Doherty has the answer – it’s to spread yourself across the floor, as ‘laying flat on your back is the best way to spread out the G forces evenly through your body’.

The worst thing to do is to continue standing up, as there’s a risk your organs will continue to travel downwards, even if your body stops.

That gets messy, Doherty says.

Putting your hand into the Large Hadron Collider’s beam

How do we know what happens to you if you put your hand into the beam of a particle accelerator?

Simple: because someone has already done it.

Soviet scientist Anatoli Bugorski was hit in the head by the beam of a particle accelerator in 1978, while checking that the beam was on.

‘Bugorski’s accelerator was 100 less times as powerful than the LHC, and it was also only a single pulse, while the LHC is a machine gun’, said Dr Doherty.

‘The beam paralyzed one side of Anatoli Bugorki’s face.

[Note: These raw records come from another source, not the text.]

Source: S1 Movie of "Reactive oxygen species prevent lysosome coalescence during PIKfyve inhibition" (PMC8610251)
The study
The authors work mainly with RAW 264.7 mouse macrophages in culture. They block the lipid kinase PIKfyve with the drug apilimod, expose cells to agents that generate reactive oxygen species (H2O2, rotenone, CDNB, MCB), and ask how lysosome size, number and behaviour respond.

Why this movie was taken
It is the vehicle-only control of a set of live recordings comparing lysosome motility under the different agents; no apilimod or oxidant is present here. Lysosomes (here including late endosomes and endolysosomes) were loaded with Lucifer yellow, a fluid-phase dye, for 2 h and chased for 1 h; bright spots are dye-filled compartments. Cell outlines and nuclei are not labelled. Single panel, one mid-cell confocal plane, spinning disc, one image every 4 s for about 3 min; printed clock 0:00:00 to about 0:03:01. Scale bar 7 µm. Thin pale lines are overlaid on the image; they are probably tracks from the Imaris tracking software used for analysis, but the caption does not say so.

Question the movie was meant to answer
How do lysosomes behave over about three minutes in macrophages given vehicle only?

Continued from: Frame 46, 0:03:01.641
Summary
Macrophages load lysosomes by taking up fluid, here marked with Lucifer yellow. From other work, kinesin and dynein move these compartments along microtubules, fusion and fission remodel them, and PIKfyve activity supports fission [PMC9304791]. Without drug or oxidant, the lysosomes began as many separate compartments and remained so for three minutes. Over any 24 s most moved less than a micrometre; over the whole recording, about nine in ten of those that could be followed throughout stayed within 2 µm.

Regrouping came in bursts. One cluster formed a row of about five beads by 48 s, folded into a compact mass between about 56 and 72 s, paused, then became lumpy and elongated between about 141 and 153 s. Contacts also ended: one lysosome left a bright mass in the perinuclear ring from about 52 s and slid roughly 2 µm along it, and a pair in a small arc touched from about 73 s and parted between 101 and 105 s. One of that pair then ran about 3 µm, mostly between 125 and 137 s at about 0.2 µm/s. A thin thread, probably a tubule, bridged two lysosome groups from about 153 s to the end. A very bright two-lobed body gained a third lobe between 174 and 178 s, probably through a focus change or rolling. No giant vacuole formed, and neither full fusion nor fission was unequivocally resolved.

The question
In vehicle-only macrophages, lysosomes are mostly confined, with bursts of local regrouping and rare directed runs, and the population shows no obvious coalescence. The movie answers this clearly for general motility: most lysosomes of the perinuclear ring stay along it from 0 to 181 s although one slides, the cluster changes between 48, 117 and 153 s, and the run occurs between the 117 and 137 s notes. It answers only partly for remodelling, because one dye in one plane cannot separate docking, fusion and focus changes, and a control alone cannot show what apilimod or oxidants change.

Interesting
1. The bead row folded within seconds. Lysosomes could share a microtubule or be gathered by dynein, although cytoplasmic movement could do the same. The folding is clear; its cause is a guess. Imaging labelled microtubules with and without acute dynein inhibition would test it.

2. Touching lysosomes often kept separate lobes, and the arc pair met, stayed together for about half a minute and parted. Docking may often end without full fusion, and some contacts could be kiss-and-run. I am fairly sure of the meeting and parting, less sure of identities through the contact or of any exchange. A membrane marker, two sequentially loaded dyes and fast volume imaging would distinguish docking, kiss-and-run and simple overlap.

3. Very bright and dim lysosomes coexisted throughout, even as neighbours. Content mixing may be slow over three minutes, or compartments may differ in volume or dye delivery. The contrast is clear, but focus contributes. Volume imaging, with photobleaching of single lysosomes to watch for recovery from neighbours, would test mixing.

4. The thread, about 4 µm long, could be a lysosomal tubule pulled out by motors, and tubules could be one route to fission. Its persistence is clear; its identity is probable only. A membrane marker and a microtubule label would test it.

As a result now many years later one side of his face is smooth and unwrinkled while the other side has aged by decades.

‘But since Bugorski nearly died from radiation poisoning, we think a hit from the LHC would be lethal’

If you fell through the centre of the Earth

It’s something children are fascinated by – what would happen if you fell right through the centre of the Earth?

Sadly, the result would be a little more gruesome than it is in children’s books.

Doherty says, ‘The pressure and density of the air starts out doubling every 15,000 feet of depth (3 miles) so after 10 doublings at 15,000 feet and 30 miles the air is as dense as water and you sink no further.’

‘The centre of the earth is hotter than the surface of the sun, so you’d cook. You are going to need a refrigerated impossibly well insulated suit.’